The footage we saw dealt with an Afghanistan vet, a Green Beret who lost a hand when his weapon backfired, and his journey to a sports camp for disabled vets. it seems like typical Greenwald-factory stuff––sufficiently engaging and sure to infuriate both those prone to anti-war outrage and those who resent the mere existence of propaganda, but graded as cinema, relatively artless. That something like this is pefectly content to be infotainment rather than art is all the more reason to give a closer think to Miller’s pre-screening statement.

More intellectually provocative but also crippled a bit by a lack of distinctive style is David M. Edwards’ Sprawling From Grace; Driven to Madness.  The feature-length doc revolves around the notion that “car culture in the US is a near disaster.” Through a melange of talking head interviews and cleverly used found footage, Edwards traces the roots of our current energy crisis to the development of the suburb, deflates the promise of every conceivable source of alternative energy or the very hope of energy independence.

Not to fall back on the easy pullquote, but Sprawling sprawls a bit too much; its long making of its case seems to go in circles, and the conclusion––more or less, “We better turn into a walking society, like, right now, or we’re fucked”––leaves something to be desired. Still, the film’s very darkness, its unwillingness to offer pat answers, is refreshing, and it impressively hammers home a critique of limousine liberalism by proving that pacifist ideology is fundamentally incompatible with the largeness with which American society has chosen to live.
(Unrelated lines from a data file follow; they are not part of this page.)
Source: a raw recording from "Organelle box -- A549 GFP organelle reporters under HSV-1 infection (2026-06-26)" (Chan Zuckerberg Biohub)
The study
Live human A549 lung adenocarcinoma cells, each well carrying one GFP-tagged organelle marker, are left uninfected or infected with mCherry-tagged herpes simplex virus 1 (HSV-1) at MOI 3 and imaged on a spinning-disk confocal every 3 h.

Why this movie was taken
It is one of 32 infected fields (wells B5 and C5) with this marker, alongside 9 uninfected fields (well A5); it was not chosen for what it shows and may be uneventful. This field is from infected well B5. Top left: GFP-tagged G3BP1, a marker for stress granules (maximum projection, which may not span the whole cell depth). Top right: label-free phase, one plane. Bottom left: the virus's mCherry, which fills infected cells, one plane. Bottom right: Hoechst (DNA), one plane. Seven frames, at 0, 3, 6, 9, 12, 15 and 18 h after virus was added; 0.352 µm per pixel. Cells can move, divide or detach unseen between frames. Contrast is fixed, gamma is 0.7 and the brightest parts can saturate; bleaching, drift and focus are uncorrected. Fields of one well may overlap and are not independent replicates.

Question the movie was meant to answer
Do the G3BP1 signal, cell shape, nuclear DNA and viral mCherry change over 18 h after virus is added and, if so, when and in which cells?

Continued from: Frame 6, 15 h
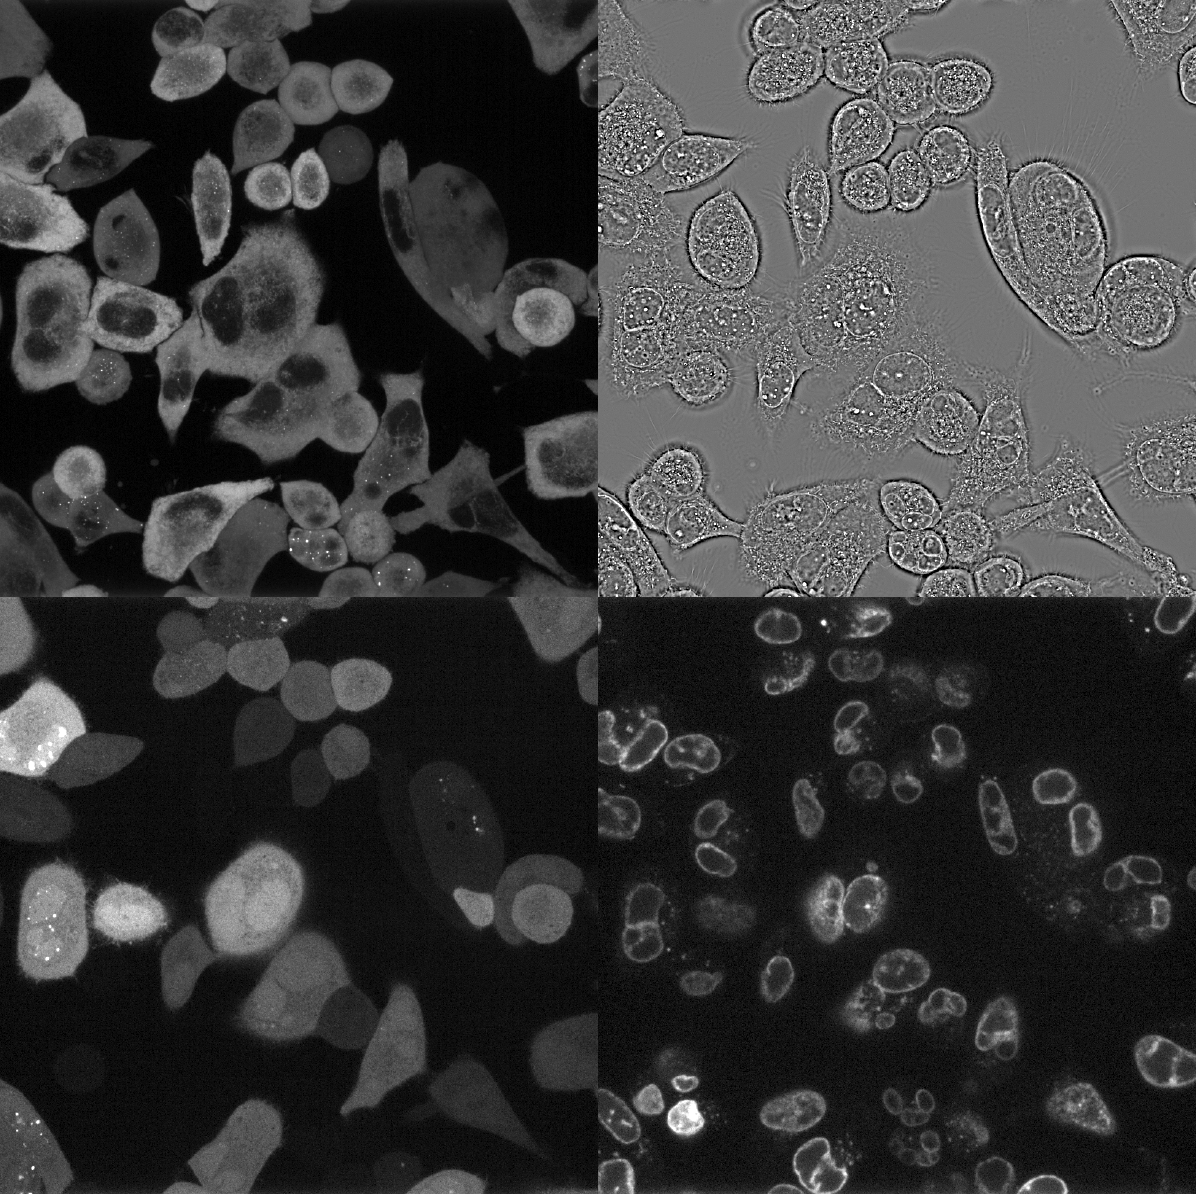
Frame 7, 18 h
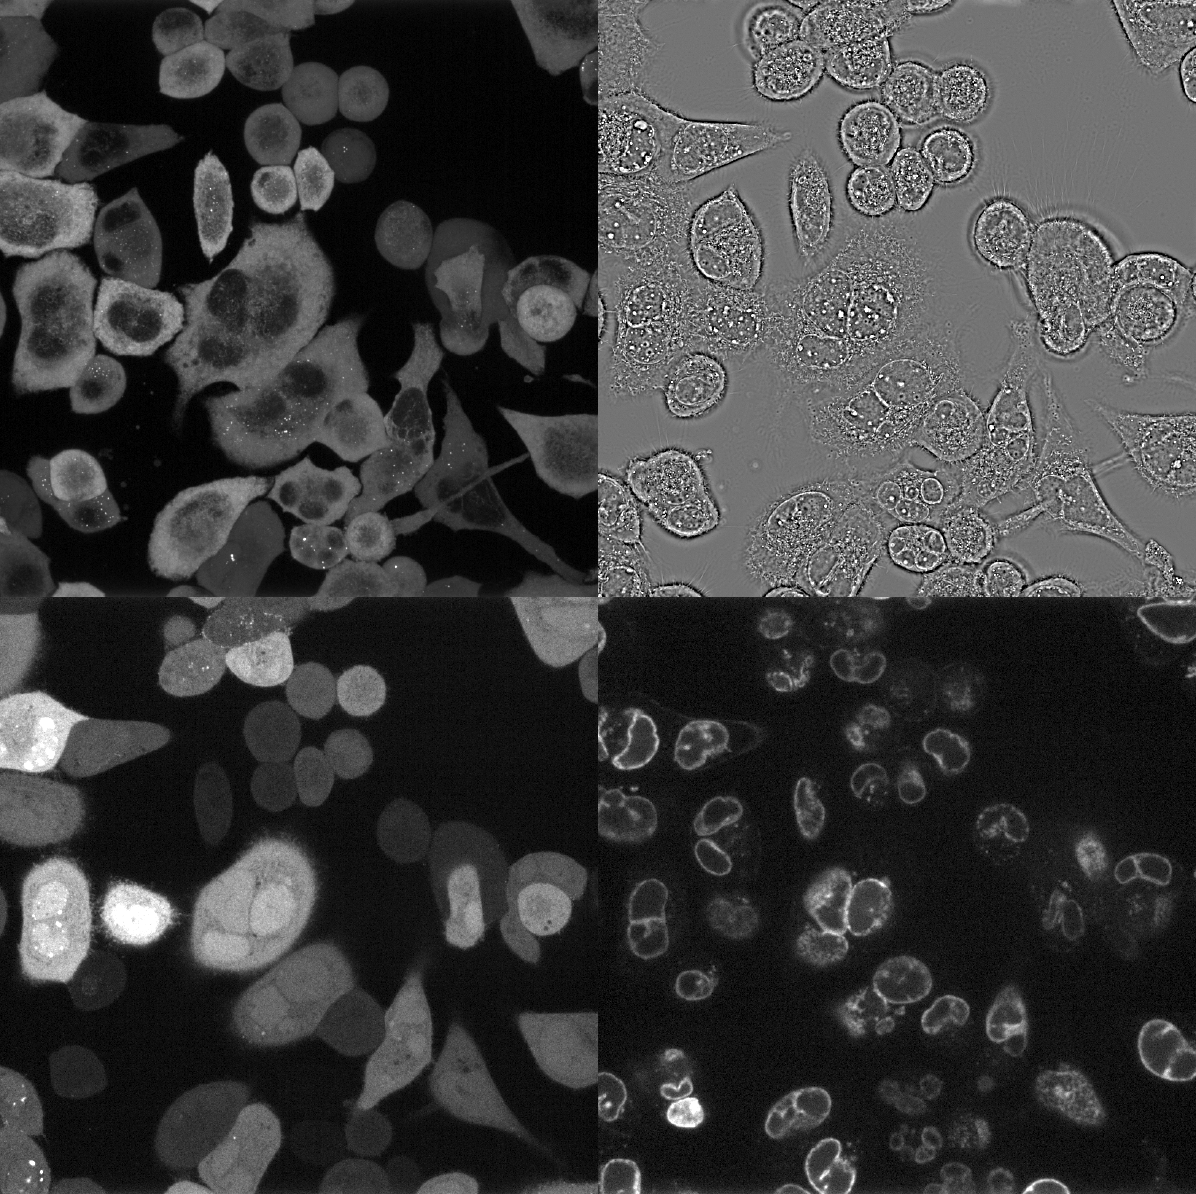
Cell fusion now looks convincing. The slender mCherry-positive cell beside the central one no longer has a separate outline, and the shared cytoplasm contains three nuclei instead of two, probably joined by viral glycoproteins.

Viral expression continues to rise. Nearly all cells show at least dim mCherry, and one upper rounded cell brightens sharply. Most cells that bore granules at 9 h have now become positive, including the re-spread upper cell, which still holds foci, and the small cell below the left fused pair. Granules therefore marked cells with late reporter expression more than cells that stayed free of it, whether they were infected early and delayed or infected later. The lower-left cell with compact DNA remains negative, as does the merged pair at left, even though both of that pair's nuclei have rimmed DNA. The large bottom cell turns positive, and its nucleus, evenly stained at 15 h, is now hollowed.

Bright new G3BP1 foci appear in the mCherry-positive binucleate cell just below the fused one: other cells lose foci, but viral expression does not prevent granules. The cause could be late double-stranded RNA sensing or another stress.

The slender cell beside the giant has rounded up and the giant has retracted, while a small multilobed, mCherry-negative cell has spread, so shape does not simply track reporter level.

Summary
HSV-1 expresses its genes in the nucleus, while host cells can answer by stalling translation and condensing G3BP1 into stress granules. At 0–3 h, G3BP1 was mostly dispersed and mCherry undetectable. By 6 h, about eight cells had formed granules and retraction had opened gaps, while the first faint mCherry appeared in a different cell. At 9 h, about fourteen cells were positive, mostly without granules; three neighbouring pairs appeared to have fused, and the leading nucleus had DNA pushed to its rim, probably by replication compartments. At 12 h more than thirty cells were positive, and by 18 h nearly all. Many granules faded, but new ones formed in positive cells at 12 and 18 h, and most earlier granule cells eventually turned positive. By 15 h mCherry was brighter in the nuclei than the cytoplasm of fused cells; by 18 h the central cell shared one cytoplasm among three nuclei. Onset was markedly asynchronous, perhaps reflecting differences in viral dose, cell state or secondary infection; even at MOI 5, onset elsewhere varied by more than 3 h (PMC5671993).

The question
Largely yes: all four readouts change. G3BP1 condenses in a minority by 6 h, mostly in mCherry-negative cells; the separation is clearest at 9 h and breaks down from 12 h. Typical cytoplasmic G3BP1 signal also falls by about 30% over 18 h, against little change in two uninfected fields, but is not lowest where mCherry is brightest. Cell cover falls from 78% at 3 h to about 50% by 12 h, including through rounding of negative cells, while uninfected fields fill in; some cells re-spread. DNA begins to weigh toward the rim in a few nuclei at 6 h and does so in about half of measurable nuclei from 12 h, mostly but not only positive ones; uninfected nuclei hardly do. mCherry is barely detectable at 6 h and nearly universal by 18 h. Causes remain unresolved: reporter-negative cells may be infected, and 3 h gaps, focus and overlap limit tracking.

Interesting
1. Early granules and mCherry mostly occupy different cells, yet most granule cells later express mCherry, so granules accompany delay rather than escape. Granules were not seen with wild-type HSV-1 strains F and KOS, but form late with vhs-defective virus (PMC4810271). Host arrest may slow the virus, or granule cells may be infected later. Track cells every 15 minutes, stain ICP4 and phospho-eIF2α, and compare PKR- and G3BP1/2-knockout cells.

2. Neighbours merge into multinucleate cells from 9 h. Single changes in gB, gK or gD can make HSV-1 syncytial (PMC12499918), so this strain may carry one, or A549 cells may be permissive. Fusion is likely for the central cell. Mix cells with two cytoplasmic dyes, block gB or gD, and sequence gB, gK and gD.

3. Near the right edge, a round cell touches a binucleate neighbour at 9 h, overlaps it at 12 h and sits within its crescent at 15 and 18 h. This resembles cell-in-cell engulfment, which might move virus between cells, but stacking could look the same, so confidence is low. Membrane-labelled z-stacks, uninfected controls and ROCK inhibition would test it.

A side note: I’ve now seen two films in 24 hours featuring ample modern-day footage of Michael Dukakis (the other film is Boogie Man: The Lee Atwater Story, which I’ll cover in my next post), who has aged into a doppelganger of Robert Forster. Anybody want to start fantasy casting the key players in the presidential elections of the past 20 years? No fair to fall back on John Travolta as Clinton or anybody from the cast of W.